2x Barlow Lens: If instead you assemble the parts using the tube, you get a 2x Barlow lens which, when used with the regular supplied eyepiece, increases the Galileoscope’s magnification to 50x. In addition to providing more detailed views of the Moon, Jupiter, and other targets, the Barlow lens will make plain the rings of Saturn. When Galileo looked at 20x to 30x, he couldn’t quite figure out that he was seeing a ringed planet — he described Saturn as “tri-form.”

Optional Accessories (Not Included)

Tripod: As experienced stargazers know, a telescope is only as good as its mounting. Because a telescope gives a highly magnified view, the tiniest vibration looks like a major earthquake in the eyepiece. Even at a relatively modest 25x, the Galileoscope needs to be firmly attached to something stable. Because the instrument is so lightweight, an inexpensive photo tripod — the type you’ll find at most discount stores — should be sufficient.
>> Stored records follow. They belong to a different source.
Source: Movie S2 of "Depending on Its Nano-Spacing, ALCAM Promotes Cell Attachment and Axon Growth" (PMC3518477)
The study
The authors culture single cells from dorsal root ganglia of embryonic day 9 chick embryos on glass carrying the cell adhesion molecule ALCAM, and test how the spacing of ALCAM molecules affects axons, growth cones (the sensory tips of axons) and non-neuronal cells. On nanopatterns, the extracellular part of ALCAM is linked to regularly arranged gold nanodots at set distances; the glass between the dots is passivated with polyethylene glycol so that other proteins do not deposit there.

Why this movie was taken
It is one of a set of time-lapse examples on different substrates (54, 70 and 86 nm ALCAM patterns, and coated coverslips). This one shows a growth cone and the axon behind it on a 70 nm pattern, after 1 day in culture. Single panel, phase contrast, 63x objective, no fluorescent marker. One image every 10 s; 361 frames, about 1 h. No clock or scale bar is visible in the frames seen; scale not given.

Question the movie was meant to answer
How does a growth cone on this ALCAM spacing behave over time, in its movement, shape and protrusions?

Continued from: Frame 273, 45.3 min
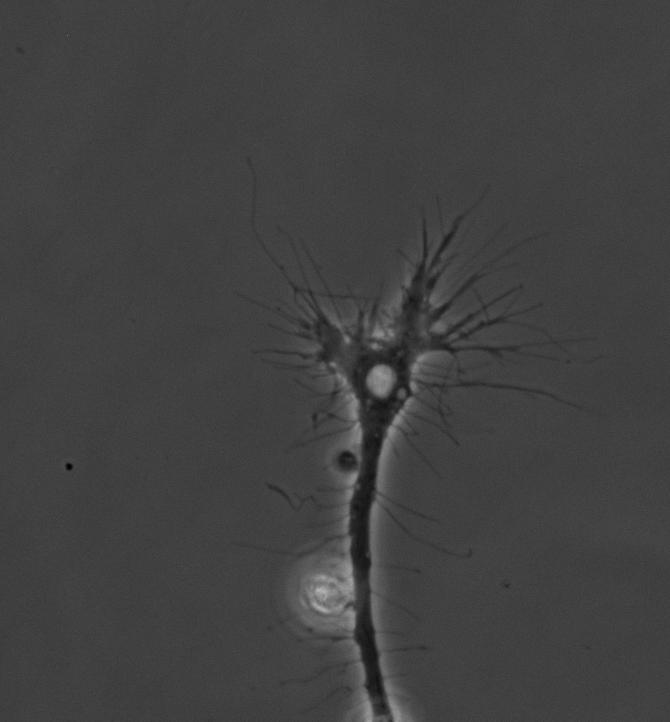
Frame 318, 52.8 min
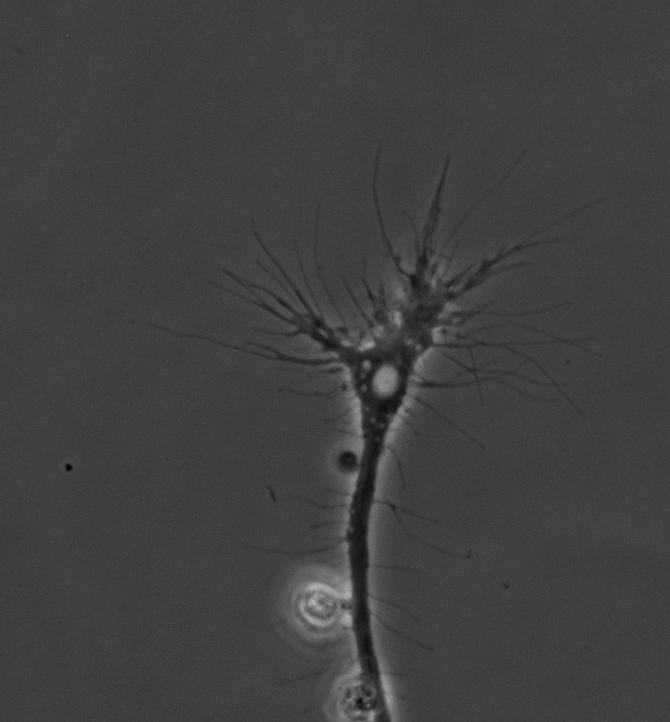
The growth cone stays stalled, with its large vacuole-like body almost fixed, while both arms spread and reposition. By 49 to 50 min they form a wide Y with a cleft between them. The arm on the hooked-filopodium side then knots and sends new filopodia straight forward, past its earlier reach. The opposite arm loses its longest forward filopodium by about 47.8 min and rebuilds sideways, extending a far-reaching lateral one. Folds and short protrusions partly refill the cleft. Actin assembly is thus changing direction without enough coupled traction to pull the core forward.

Small phase-bright bodies persist in the neck and beside the large one, consistent with continued trafficking. The large one loses about a fifth of its area, which fits fluid loss or membrane recycling better than fusion.

On the shaft, the bulb loses its visible link to the axon from about 46.3 to 47.3 min and regains it by 47.7 min. The filopodium is then mostly straight until 50.3 min and kinks again, and by 52.8 min the bulb again sits apparently detached. Rejoining after the first gap suggests a slack link that buckles out of focus, though regrowth to a stuck fragment is possible. The hook still holds. The sphere now shows a short stalk toward the axon, strengthening the tether idea.

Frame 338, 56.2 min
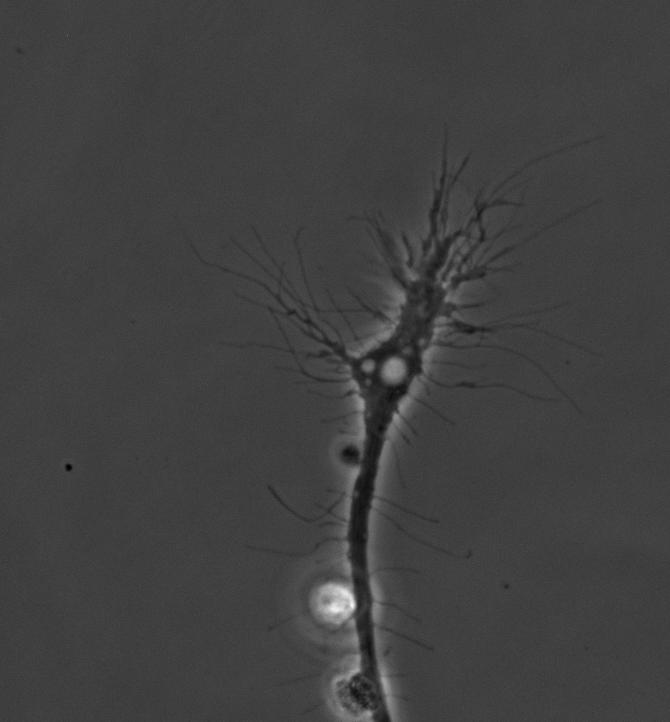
The growth cone now commits most of its cytoplasm to one arm, its strongest step toward consolidation since the stall began. The arm on the hooked-filopodium side fills into a thick, smooth-edged process almost in line with the axon, while the folds at its base clear. Its branched filopodia reach past the old front. Microtubules may be entering behind this actin, which phase contrast cannot show. The opposite arm narrows to a thin stem bearing splayed filopodia, so support is no longer evenly shared. After about 54.5 min the large vacuole-like body moves forward and toward this arm by roughly half its width, rounding up and shrinking a little; its smaller neighbour enlarges, with no fusion visible. The step near 39 min was kept but led no farther, so renewed advance remains provisional.

On the shaft, the apparently detached bulb is linked to the axon again by about 54.3 min, parts from it briefly near 54.8 and 55.4 min, and by 56.2 min is joined through a slack filopodium. Gaps this short favour a thin link passing out of focus over a fragment recaptured each time. The hook still holds. The sphere's stalk persists until it settles against the shaft, supporting a tether.

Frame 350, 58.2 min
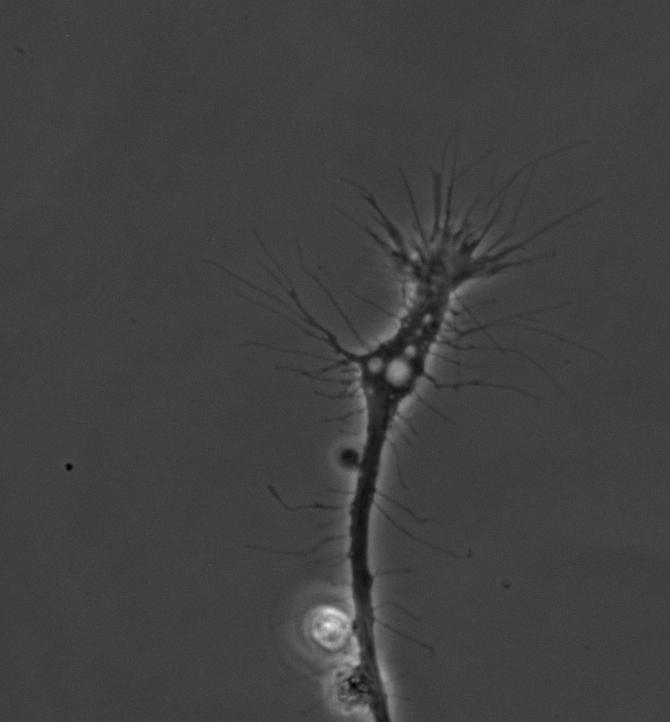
The growth cone is turning its favoured arm into a new, more distal growth cone, while the old core stays almost fixed. The stout forward process bunches into a knot by about 57.2 min and shortens. By 57.8 to 58.2 min the tip has spread into a compact palm of radiating filopodia on a narrower stem, without reaching past its earlier limit. Small phase-bright bodies now line that stem ahead of the large one, which keeps shrinking; they are probably vesicles carried in along microtubules. The opposite arm keeps only a thin, bent stem with fewer filopodia. Together these support consolidation of one arm, but with no forward gain at the front.

On the shaft, the bulb-tipped filopodium pulls straighter, then loses its visible link to the axon from about 57.2 to 57.8 min, leaving a dark rod that shortens in place. By 58.0 min a kinked filopodium joins it again. Another such cycle fits a link too thin or out of focus to see, though repeated recapture of a stuck fragment remains possible. The hook still holds, and the tethered sphere slips rearward.

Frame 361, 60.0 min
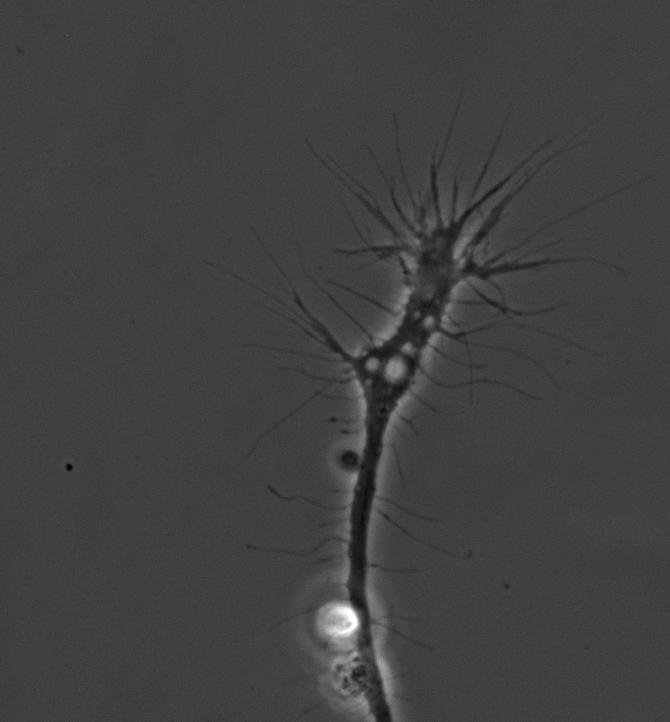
The new distal growth cone now gains ground at the front, although the old core does not follow. Its palm edges forward on the stem, and its radiating filopodia lengthen ahead and to the side until several pass the reach of 58.2 min. Actin assembly at the filopodial tips is probably outpacing retrograde flow for now. The large vacuole-like body stays almost in place but shrinks further, and the small bodies in the stem do not move clearly forward, so consolidation still lags behind protrusion. The opposite arm keeps its thin, splayed form.

Protrusion also persists behind the tip: a long filopodium slants rearward from the neck by 59.7 min, and another crosses the neighbouring filopodia on the opposite flank.

On the shaft, the bulb-tipped filopodium appears cut off at 58.5 min but is linked again at 58.8 min. Such quick rejoining again favours a surviving link, perhaps lifted out of focus, over repeated recapture. The hook still holds. The tethered sphere again settles against the shaft.

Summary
The sensory growth cone extends actin filopodia and thin veils while probably pulling them back by actomyosin flow. Adhesions, presumably ALCAM-ALCAM, may turn some of that pull into traction. In the first 6 min former protrusions filled with cytoplasm and the neck became smooth shaft; the core then kept advancing more slowly until about 19 min, as the front spread into a palm. It largely stalled until about 54 min, apart from a small backward slip and a step forward near 39 min of about half the length of its large vacuole-like body, which it kept. From 23.5 to 60.0 min that body moved in all only about one and a half of its own widths, partly sideways toward the winning arm. Protrusion remained vigorous, with arms thickening, collapsing and trading dominance every few minutes, so filopodial assembly far outran consolidation. By 56.2 min one arm had filled with cytoplasm, and by 58.2 min it had formed a new distal growth cone. At 60.0 min its filopodia reached well beyond the earlier front, while the opposite arm was a thin remnant. Some shaft filopodia persisted throughout, others were withdrawn.

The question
The movie answers partly. It clearly describes this growth cone: movement was intermittent, with early advance (0.0 to about 19 min), a long stall broken by one small step (about 19 to 54 min) and late extension through one arm (56.2 to 60.0 min). Shape was unstable, passing through palm, cleft, Y and single-arm forms (13.5, 19.3, 36.3 and 56.2 min). Protrusions were mainly long, branched filopodia with little web and no lasting broad lamellipodium. Thus a 70 nm pattern can support attachment and intermittent advance. In the companion movies, the growth cones on 54 and 86 nm patterns advanced by more than two of their own lengths in the hour, also with filopodia and side branches, while the one on PLL/ALCAM coating repeatedly spread broad veils. The stall here is therefore not a simple step in a spacing series. With one cell per substrate, whether spacing causes the stalling or the filopodial shape cannot be judged, and without a scale there is no speed in micrometres.

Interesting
First, the growth cone advanced after one arm outcompeted the other, forming a new cone ahead of the old core. Microtubule capture may select the winner. The sequence is clear; the mechanism is a guess. Imaging microtubule tips with EB3, with and without low-dose nocodazole, would test it.

Second, the hooked shaft filopodium kept its tip at one spot from 0.0 to 60.0 min, and a bulb on the opposite flank stayed put from about 8 min although its visible link to the axon vanished and returned several times after 46 min. They may be durable anchors or stuck membrane. The persistence is fairly certain, its molecular basis unknown. TIRF of tagged ALCAM, blocking antibody and a check for passivation defects would help.

Third, a large vacuole-like body enlarged until about 24 min, stayed in the core while smaller bodies travelled, then lost about half its area between 45.3 and 60.0 min as smaller bodies appeared in the new stem. It may store membrane retrieved from collapsing protrusions and return it during extension, or reflect stress. Similar bodies sit in companion growth cones, so they are not peculiar to 70 nm; in other spinal growth cones, central vacuoles that take up membrane dye are mostly stationary, though smaller than about 1.3 micrometres (PMC3337222). Its identity is uncertain. Fluorescent dextran uptake, lysosomal markers and macropinocytosis inhibition would distinguish these.

The tripod should have a pan head that moves smoothly in altitude (up-down) and azimuth (left-right), so that you can aim the telescope anywhere in the sky and make small adjustments without jerking things around.

Photo tripodThe included ¼-20 mounting nut on the bottom of the Galileoscope will fit any standard photo tripod, and if you already own such a mount, you’re all set. We are not packaging a tripod with the Galileoscope, but you can find suitable models by manufacturers such as Sunpak, Vanguard, Sakar, and Tiffen (Davis & Sanford) on the Internet. We particularly recommend the medium-duty tripod sold by Edmund Scientific and the Celestron photo-video tripod sold by Oceanside Photo & Telescope. Especially if you plan to use the Galileoscope while standing up — sitting in a chair is way more comfortable! — we recommend attaching it to a tripod that extends to a height of at least 60 inches (150 cm). Otherwise, you’ll find it difficult to get your head under the eyepiece when the telescope is pointed high in the sky.

Looking for a cheap alternative to a tripod? Astronomy blogger Shannon Murphy (University of Michigan) has posted detailed instructions for building a cardboard box mount.

Solar Filter: There are several ways to observe the Sun safely with a telescope. One is to use a special-purpose filter that fits over the front opening of the Galileoscope to block all but a minuscule fraction of the Sun’s light (including solar ultraviolet and infrared radiation) and create a safe, comfortably bright image in the eyepiece. If you already own a Galileoscope, you can buy a single, inexpensive 70-mm-diameter solar filter for it from Rainbow Symphony, one of the best-known manufacturers of safe solar filters. If you don’t already own a Galileoscope and want to buy a single kit, Rainbow Symphony sells the kit bundled with a solar filter at an attractive price.